The board is directed toward the afterlife and consciousness, however, and as such - these rants do not belong here. They are self indulgent, selfish and not geared toward the afterlife, or a general discussion. WF - you are truly creating your own hell - despite counseling and effort by myself and others to stop you. Sorry to hear it, but you talk and talk and don't truly take advice. So, you are making your bed of reality; now you will have to sleep in it. Pleasant dreams, dear one. |
Title: Re: Wishing to make a mistake on this website Post by recoverer on Oct 26th, 2005 at 10:59am
[quote author=Justin2710
But, its does us no good to concentrate on the negatives... I use to do that with politics and the way this country is going. And i tried practical solutions, but i found you can't treat a spiritual problem solely through material means... And my anger towards the system, wasn't doing me, or anybody any good. I believe we should care, and try to change things, but accept the things we cannot change and be a bit more detached and impersonal to life and ourselves.. I HEAR YOU ON THE ABOVE. I WAS ANGRY ABOUT POLITICAL THINGS FOR A WHILE, BUT FINALLY REALIZED IT DOES NO GOOD TO GET ANGRY. People that suffer a lot emotionally, i've noticed, are always the ones that think most about themselves, even if they are bascically nice and good people... But it seems selfishness, and habitual self centeredness automatically makes people feel crappy in life.. I know cause i've been very immersed in this in the past, and occasionally get caught up in it the present. I'VE ALSO SEEN PEOPLE ACT IN THE ABOVE MANNER. IT'S LIKE THEY FORGET ABOUT THEIR GOOD HEARTS, WHEN DIFFICULTY COMES THEIR WAY. With Love[/quote] |
Title: Re: Wishing to make a mistake on this website Post by blink on Oct 26th, 2005 at 12:16pm
White Feather,
When I encouraged you to make your own mistakes my purpose was to encourage you in a general way. That was sincere advice from my own life experience. I won't involve myself in your topics again. This type of posting that you did here is self-destructive and completely unrelated to the purposes of the forum. It is sad to me because everyone here has offered you so much kindness. Goodbye, and I wish you the best. respectfully, blink |
Title: Re: Wishing to make a mistake on this website Post by Spitfire on Oct 26th, 2005 at 12:27pm
In the end the only person who can help you is yourself.

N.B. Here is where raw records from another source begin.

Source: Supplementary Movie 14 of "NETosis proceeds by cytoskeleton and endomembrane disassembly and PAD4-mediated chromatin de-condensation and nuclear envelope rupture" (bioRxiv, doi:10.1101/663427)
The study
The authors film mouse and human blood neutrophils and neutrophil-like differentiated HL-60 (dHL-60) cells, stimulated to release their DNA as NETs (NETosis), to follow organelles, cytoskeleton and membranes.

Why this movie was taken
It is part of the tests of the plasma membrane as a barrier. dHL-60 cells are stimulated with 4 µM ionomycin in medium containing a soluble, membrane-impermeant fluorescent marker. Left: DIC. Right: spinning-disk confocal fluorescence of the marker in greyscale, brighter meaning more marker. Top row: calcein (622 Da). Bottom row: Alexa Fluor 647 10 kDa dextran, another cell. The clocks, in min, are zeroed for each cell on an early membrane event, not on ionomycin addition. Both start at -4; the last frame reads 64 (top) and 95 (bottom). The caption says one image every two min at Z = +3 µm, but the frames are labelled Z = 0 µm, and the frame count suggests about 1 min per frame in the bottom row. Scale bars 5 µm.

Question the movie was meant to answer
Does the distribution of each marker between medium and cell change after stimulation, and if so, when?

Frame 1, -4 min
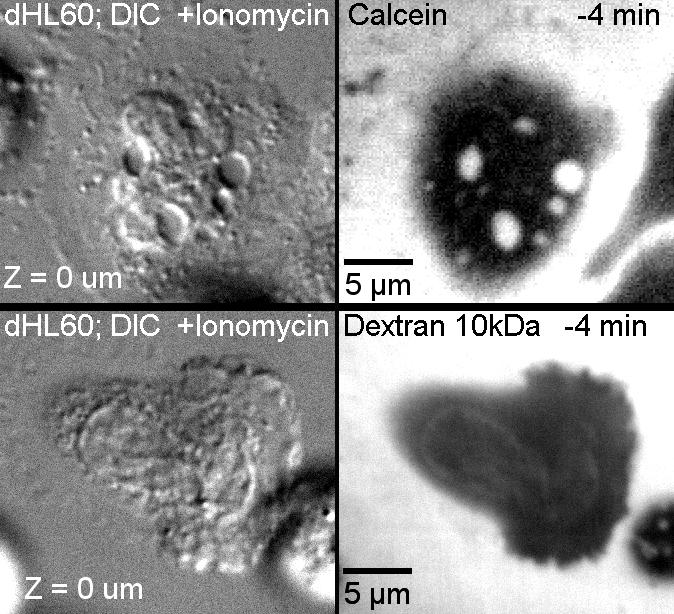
The plasma membrane is still acting as a barrier in both neutrophil-like cells: calcein (622 Da) and 10 kDa dextran fill the medium, while each cell body stands out as a dark, marker-poor shape. A neutrophil normally maintains this separation with an intact lipid bilayer supported by cortical actin, around a cytoplasm packed with granules and a lobed nucleus. Ionomycin carries calcium into the cell; in other work this activates PAD4, which citrullinates histones and helps chromatin decondense, before the nuclear envelope and finally the plasma membrane open to release DNA. Two marker sizes test whether the membrane fails all at once or first lets only small molecules through.

The calcein cell holds several marker-filled compartments that match smooth, round vacuoles in DIC. They probably formed by macropinocytosis, or remain connected to the medium, so they do not indicate cytosolic leakage. The dextran cell is spread, with a scalloped, probably actin-supported margin, and DIC outlines what look like nuclear lobes. Its interior is grey rather than black, with faint rims around those lobes; out-of-focus medium signal, autofluorescence or slight early entry could explain this, so the change over time matters more. Neither cell shows DNA release, although DNA is not labelled here.

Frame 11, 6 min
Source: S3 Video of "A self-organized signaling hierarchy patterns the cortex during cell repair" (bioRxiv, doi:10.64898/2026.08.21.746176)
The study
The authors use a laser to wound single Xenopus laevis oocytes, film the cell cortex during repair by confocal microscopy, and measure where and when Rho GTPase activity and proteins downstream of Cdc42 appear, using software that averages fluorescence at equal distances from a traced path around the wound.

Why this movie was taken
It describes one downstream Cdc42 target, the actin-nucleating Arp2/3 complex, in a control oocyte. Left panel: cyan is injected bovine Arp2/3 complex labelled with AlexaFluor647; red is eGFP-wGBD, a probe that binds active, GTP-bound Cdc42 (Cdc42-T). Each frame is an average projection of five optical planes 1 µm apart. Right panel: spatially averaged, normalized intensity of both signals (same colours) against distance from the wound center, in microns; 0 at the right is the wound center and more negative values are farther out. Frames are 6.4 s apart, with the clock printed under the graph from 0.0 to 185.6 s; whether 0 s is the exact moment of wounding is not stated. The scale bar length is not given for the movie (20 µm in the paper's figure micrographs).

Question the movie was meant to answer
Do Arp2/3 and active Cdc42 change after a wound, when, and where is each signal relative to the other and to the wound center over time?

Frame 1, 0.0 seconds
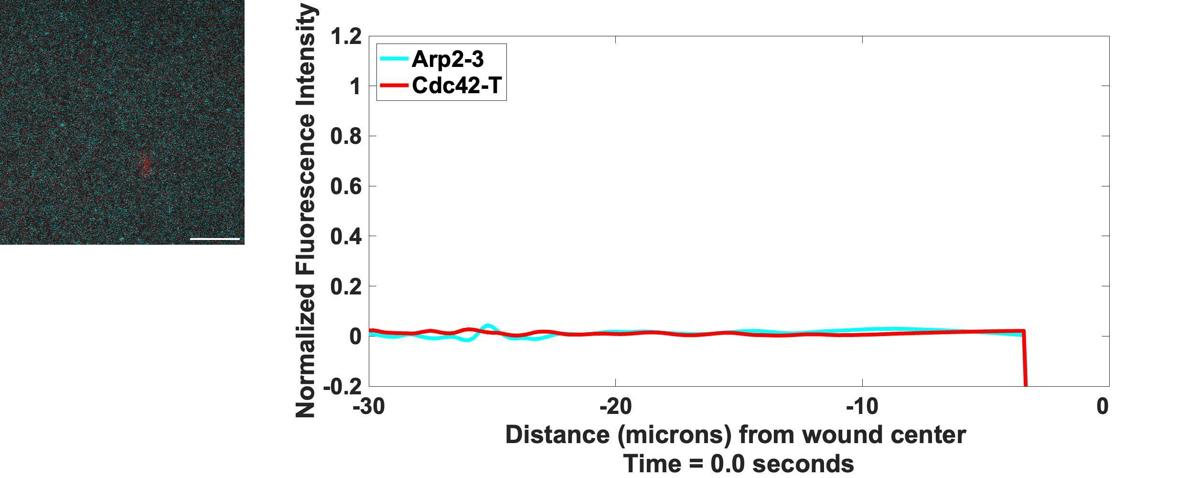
The Xenopus oocyte is a giant single cell, and its plasma membrane rests on a thin actomyosin cortex that must be rebuilt quickly when both are torn. From earlier work in this system, calcium entering through a wound triggers membrane patching by fusing vesicles, and within tens of seconds Rho and Cdc42 become active in concentric zones, Rho inside Cdc42 [PMC6223217]. Rho drives myosin-2 contraction, while Cdc42-GTP can act through N-WASP-type activators to switch on Arp2/3, which nucleates branched actin. Together they build a ring that closes over the hole. The experiment asks whether Arp2/3 accumulates where Cdc42 is active, or at a different place or time.

At present the cortex is essentially at rest. Labelled Arp2/3 is spread diffusely with a few faint puncta, and both radial profiles lie near zero from 30 to about 3.5 µm from the wound center, so neither protein has formed a zone. The one local feature is a small patch in the wGBD channel. With no surrounding ring and no matching Arp2/3, it is more likely an autofluorescent spot or a local clump of probe than a wound response.

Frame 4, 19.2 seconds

Try to understand, that "love" may not exist. Can you describe what love is? Do you know when you have achieved it? the answer = no. So how do you know when you have been given it from other people? The simple answer is you dont. Your the one who is acting strange around here, your posts come across as a beaten/wife, or child might. Theres ALWAYS someone worse off then you, so stop crying about split milk, and help yourself out of your problems, with or without the advice from people on this board. But what you said about the people on the board and money, is very true. I asked why they did'nt claim the 1 million dollar prize for proving that OBE'S are real. The answer = they dont need money. My reponse = you may not need money, but it sure takes the sting away from being poor. If loveness was a major goal of people, then a 1 million dollar donation to the "spitfire needs a new plasma tv charity". would have created much love. But i have recieved no check, which cleary indicates love is a fairy tale, (in C1 anyhow). |
Title: Re: Wishing to make a mistake on this website Post by recoverer on Oct 26th, 2005 at 12:41pm
Well, love doesn't cause people to be dumb. At least ways not unconditional love. If anything it will cause people to act intelligently.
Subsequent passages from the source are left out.